Agnieszko niestety podejrzewam, że to nie scenariusz (a w każdym razie nie przede wszystkim), ale trudna rzeczywistość. Oczywiście są różne inne przyczyny nadmiernego tycia, chociażby zdrowotne, ale w przypadku ogromnej otyłości, która pojawia się w dzieciństwie i młodości, ta jest chyba dominująca.
Maniusiu, pracy jak piszesz jest więcej, ale i tak najważniejsze, że nowe dziewczyny są fajne, bo to znaczy, że czas w tej pracy będzie upływał miło i szybciej. Kiepska sprawa z tym piecem, albo raczej znowu z fachowcami. Od razu niestety przypominają się specjaliści od remontów. Miejmy jednak nadzieję, że teraz tak nie będzie. A z wo nie rezygnuj.

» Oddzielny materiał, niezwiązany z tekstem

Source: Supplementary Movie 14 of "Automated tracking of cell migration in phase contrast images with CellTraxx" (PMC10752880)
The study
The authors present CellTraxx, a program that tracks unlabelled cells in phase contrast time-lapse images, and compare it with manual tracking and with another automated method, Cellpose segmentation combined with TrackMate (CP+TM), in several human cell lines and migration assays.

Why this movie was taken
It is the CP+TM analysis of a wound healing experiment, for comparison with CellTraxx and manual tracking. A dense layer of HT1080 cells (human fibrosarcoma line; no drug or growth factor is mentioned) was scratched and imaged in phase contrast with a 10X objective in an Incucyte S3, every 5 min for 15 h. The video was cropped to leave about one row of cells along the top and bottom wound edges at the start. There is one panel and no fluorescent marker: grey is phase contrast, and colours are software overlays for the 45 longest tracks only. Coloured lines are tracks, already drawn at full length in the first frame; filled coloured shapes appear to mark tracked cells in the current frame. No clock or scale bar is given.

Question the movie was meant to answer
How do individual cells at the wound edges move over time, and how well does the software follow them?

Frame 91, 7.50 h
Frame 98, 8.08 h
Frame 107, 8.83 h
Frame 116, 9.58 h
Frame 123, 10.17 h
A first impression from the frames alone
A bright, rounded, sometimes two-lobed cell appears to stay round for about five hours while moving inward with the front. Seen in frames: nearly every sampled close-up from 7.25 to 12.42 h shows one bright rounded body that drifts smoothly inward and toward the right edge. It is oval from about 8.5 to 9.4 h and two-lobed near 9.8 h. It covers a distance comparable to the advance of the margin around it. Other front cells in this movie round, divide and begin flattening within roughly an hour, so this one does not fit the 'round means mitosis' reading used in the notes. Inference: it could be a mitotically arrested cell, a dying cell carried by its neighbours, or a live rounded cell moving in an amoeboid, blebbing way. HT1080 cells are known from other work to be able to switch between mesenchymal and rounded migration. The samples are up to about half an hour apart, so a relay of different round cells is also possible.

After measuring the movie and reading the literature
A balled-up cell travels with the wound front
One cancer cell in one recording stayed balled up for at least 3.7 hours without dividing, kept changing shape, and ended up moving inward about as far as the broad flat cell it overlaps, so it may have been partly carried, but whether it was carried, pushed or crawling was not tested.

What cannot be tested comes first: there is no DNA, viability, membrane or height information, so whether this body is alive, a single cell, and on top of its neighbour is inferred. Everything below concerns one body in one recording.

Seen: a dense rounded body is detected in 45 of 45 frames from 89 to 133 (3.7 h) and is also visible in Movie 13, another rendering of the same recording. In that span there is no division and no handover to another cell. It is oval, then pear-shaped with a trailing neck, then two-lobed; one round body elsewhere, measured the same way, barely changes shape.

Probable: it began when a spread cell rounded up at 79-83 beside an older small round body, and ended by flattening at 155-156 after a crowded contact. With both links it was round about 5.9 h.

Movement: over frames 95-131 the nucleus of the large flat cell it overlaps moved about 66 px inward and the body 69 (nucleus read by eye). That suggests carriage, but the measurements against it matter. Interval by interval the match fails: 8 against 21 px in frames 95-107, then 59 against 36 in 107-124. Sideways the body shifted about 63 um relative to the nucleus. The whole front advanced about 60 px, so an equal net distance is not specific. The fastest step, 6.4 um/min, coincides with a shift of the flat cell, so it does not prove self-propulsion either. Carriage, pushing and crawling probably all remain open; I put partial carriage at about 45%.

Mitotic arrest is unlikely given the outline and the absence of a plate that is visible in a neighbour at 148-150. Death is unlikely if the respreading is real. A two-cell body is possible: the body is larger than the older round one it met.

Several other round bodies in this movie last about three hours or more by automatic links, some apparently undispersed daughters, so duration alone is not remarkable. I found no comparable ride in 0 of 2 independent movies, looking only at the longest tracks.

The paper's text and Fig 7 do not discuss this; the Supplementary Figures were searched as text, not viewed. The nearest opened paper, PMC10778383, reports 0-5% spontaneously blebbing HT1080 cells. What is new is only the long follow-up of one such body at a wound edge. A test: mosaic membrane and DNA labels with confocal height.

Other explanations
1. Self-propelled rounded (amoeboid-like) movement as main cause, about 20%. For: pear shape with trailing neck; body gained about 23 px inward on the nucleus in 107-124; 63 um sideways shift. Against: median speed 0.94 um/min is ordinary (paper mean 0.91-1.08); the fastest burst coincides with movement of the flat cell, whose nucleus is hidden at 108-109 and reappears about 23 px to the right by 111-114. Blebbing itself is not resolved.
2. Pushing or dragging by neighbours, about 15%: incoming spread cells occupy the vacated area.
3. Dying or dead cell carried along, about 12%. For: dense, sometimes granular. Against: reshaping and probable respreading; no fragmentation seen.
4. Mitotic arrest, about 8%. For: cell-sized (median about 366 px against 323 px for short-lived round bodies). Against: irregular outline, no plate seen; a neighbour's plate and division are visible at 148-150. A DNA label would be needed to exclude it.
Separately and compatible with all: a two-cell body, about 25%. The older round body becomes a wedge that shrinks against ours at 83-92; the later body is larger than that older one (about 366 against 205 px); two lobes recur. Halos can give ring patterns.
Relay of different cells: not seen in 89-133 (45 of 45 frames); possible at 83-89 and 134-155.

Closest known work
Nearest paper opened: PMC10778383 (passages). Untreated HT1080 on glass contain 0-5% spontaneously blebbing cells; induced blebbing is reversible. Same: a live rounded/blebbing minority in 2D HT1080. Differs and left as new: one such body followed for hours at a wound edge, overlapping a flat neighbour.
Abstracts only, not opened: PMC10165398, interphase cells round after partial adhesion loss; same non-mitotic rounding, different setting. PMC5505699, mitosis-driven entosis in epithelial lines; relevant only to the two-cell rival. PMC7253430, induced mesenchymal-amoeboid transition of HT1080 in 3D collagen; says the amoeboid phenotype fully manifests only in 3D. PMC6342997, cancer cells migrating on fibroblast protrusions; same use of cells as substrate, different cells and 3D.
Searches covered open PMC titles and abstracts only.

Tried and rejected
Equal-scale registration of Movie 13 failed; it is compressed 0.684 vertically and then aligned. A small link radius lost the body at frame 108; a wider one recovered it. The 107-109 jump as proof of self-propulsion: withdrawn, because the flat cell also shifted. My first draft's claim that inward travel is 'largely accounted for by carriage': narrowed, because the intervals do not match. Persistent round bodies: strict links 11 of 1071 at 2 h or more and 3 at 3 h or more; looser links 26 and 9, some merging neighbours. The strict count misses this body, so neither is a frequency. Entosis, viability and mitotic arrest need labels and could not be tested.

Też myślę, że nałożyła Ci się jakaś niespodziewana niedyspozycja, stąd taka reakcja organizmu.
Gruszko, ja akurat plan jedzeniowy na najbliższy czas mam, podejrzewam jednak, że za bardzo to raczej na nim nie schudnę ;).
Kasiu, pamiętam tą dietkę i to, że jest skuteczna przy odchudzaniu. Ale tłuszczowa, a to zdecydowanie nie dla mnie. Ale jak masz do niej przekonanie i do tego odpowiednie pyszności z kraju, to pewnie, że działaj :D.
Miłego dnia :)
Maniusiu
może rzeczywiście zebrał ci się taki splot niefortunny,oczywiście jak jest ci lepiej i dajesz radę to próbuj:)
Krysiu
ty na razie jesteś troszkę zawieszona z dietą z wiadomych powodów,ale za tydzień i troszkę to już do jakiegoś klubu jedzenia czegoś a nie jedzenia czegoś innego mus się przyłączyć:)

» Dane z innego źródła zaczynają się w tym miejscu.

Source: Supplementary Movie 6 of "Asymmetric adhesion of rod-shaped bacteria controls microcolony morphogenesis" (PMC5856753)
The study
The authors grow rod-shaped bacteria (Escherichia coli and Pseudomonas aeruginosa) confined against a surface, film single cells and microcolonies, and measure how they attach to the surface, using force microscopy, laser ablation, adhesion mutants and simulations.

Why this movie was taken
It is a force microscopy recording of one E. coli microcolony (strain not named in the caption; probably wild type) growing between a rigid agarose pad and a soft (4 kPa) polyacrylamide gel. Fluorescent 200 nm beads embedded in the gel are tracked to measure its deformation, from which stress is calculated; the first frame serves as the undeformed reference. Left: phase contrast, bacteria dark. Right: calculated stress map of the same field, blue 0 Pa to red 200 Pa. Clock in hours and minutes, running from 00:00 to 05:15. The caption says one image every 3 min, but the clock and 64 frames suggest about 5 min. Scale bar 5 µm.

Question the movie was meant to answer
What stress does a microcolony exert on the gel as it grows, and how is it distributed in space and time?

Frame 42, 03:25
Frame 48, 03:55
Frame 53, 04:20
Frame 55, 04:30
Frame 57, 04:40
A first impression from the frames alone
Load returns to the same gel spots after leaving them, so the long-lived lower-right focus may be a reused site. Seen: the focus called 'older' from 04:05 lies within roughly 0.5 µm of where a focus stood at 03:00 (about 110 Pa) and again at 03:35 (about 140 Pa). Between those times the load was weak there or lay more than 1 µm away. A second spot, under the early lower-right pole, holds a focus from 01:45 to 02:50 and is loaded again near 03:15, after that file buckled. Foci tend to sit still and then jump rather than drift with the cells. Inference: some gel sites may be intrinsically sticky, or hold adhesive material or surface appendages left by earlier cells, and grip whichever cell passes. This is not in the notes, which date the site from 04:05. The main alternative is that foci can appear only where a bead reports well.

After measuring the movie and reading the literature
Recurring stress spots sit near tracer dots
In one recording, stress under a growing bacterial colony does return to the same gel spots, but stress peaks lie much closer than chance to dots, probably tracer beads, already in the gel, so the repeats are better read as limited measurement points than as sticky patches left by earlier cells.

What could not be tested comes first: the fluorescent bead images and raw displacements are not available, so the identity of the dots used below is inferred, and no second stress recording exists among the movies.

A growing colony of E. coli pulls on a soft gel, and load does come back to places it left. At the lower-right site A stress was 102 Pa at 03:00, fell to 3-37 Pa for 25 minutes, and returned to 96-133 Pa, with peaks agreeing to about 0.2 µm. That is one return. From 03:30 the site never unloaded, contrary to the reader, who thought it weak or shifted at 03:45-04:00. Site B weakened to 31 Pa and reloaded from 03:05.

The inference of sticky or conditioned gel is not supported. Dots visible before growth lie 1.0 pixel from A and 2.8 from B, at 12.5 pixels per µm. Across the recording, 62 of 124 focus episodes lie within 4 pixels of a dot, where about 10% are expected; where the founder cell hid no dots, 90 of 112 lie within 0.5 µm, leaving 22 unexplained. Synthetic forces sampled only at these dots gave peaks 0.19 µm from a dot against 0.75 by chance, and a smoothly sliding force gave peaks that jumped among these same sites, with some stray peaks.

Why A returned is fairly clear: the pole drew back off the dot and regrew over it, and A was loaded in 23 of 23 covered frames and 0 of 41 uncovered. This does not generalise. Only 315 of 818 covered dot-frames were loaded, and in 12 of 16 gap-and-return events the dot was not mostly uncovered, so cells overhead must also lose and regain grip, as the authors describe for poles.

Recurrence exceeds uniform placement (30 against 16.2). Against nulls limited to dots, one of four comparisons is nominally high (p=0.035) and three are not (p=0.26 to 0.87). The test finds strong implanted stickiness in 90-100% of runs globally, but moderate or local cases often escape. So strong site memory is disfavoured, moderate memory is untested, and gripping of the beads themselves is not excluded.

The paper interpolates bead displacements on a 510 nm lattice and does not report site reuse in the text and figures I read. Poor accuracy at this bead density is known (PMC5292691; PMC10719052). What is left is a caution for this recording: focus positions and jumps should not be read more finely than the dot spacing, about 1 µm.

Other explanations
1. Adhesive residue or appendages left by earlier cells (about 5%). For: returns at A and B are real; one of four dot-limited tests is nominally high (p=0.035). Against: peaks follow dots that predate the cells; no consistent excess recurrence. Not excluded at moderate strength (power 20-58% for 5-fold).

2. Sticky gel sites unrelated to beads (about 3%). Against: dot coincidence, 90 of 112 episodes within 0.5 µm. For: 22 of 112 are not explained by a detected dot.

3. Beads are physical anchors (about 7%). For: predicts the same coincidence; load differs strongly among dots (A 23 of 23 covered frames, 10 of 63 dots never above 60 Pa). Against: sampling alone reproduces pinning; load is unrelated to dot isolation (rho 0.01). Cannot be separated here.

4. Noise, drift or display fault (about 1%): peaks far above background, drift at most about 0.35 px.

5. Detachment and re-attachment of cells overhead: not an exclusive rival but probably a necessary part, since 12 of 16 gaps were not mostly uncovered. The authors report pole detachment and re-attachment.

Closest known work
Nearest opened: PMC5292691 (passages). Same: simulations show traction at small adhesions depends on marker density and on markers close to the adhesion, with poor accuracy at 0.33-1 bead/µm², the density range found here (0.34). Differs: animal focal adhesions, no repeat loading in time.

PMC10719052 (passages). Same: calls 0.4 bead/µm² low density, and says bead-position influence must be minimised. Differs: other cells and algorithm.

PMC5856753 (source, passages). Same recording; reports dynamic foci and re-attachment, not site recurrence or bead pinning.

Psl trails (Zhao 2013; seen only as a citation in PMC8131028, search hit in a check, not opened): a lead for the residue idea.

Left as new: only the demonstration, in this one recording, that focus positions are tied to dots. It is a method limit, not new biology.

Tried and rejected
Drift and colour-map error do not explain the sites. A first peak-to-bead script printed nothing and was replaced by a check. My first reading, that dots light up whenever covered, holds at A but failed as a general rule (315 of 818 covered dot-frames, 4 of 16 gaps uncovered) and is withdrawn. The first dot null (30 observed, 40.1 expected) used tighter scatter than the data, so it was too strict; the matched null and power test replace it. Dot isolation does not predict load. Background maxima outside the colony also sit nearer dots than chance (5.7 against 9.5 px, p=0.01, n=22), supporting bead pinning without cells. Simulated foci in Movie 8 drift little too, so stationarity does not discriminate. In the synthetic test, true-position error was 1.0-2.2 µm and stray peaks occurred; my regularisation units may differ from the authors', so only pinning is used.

Ja na tłuszczową już też raczej "za dorosła" jestem i organizm się trochę buntuje.Ale swego czasu bardzo ładnie i całiem przyjemnie na niej chudłam,więc Kasi może posłużyć.
Sabinko
gadasz jeszcze ze sobą?Mnie też to czeka,na razie ciągłe gadanie w bardzo dobrym towarzystwie w różnych składach sprawia,że będę z konieczności szyć większe rozmiary a nie nowe wzory:cry:A kysz,kysz,to nie może się wydarzyć!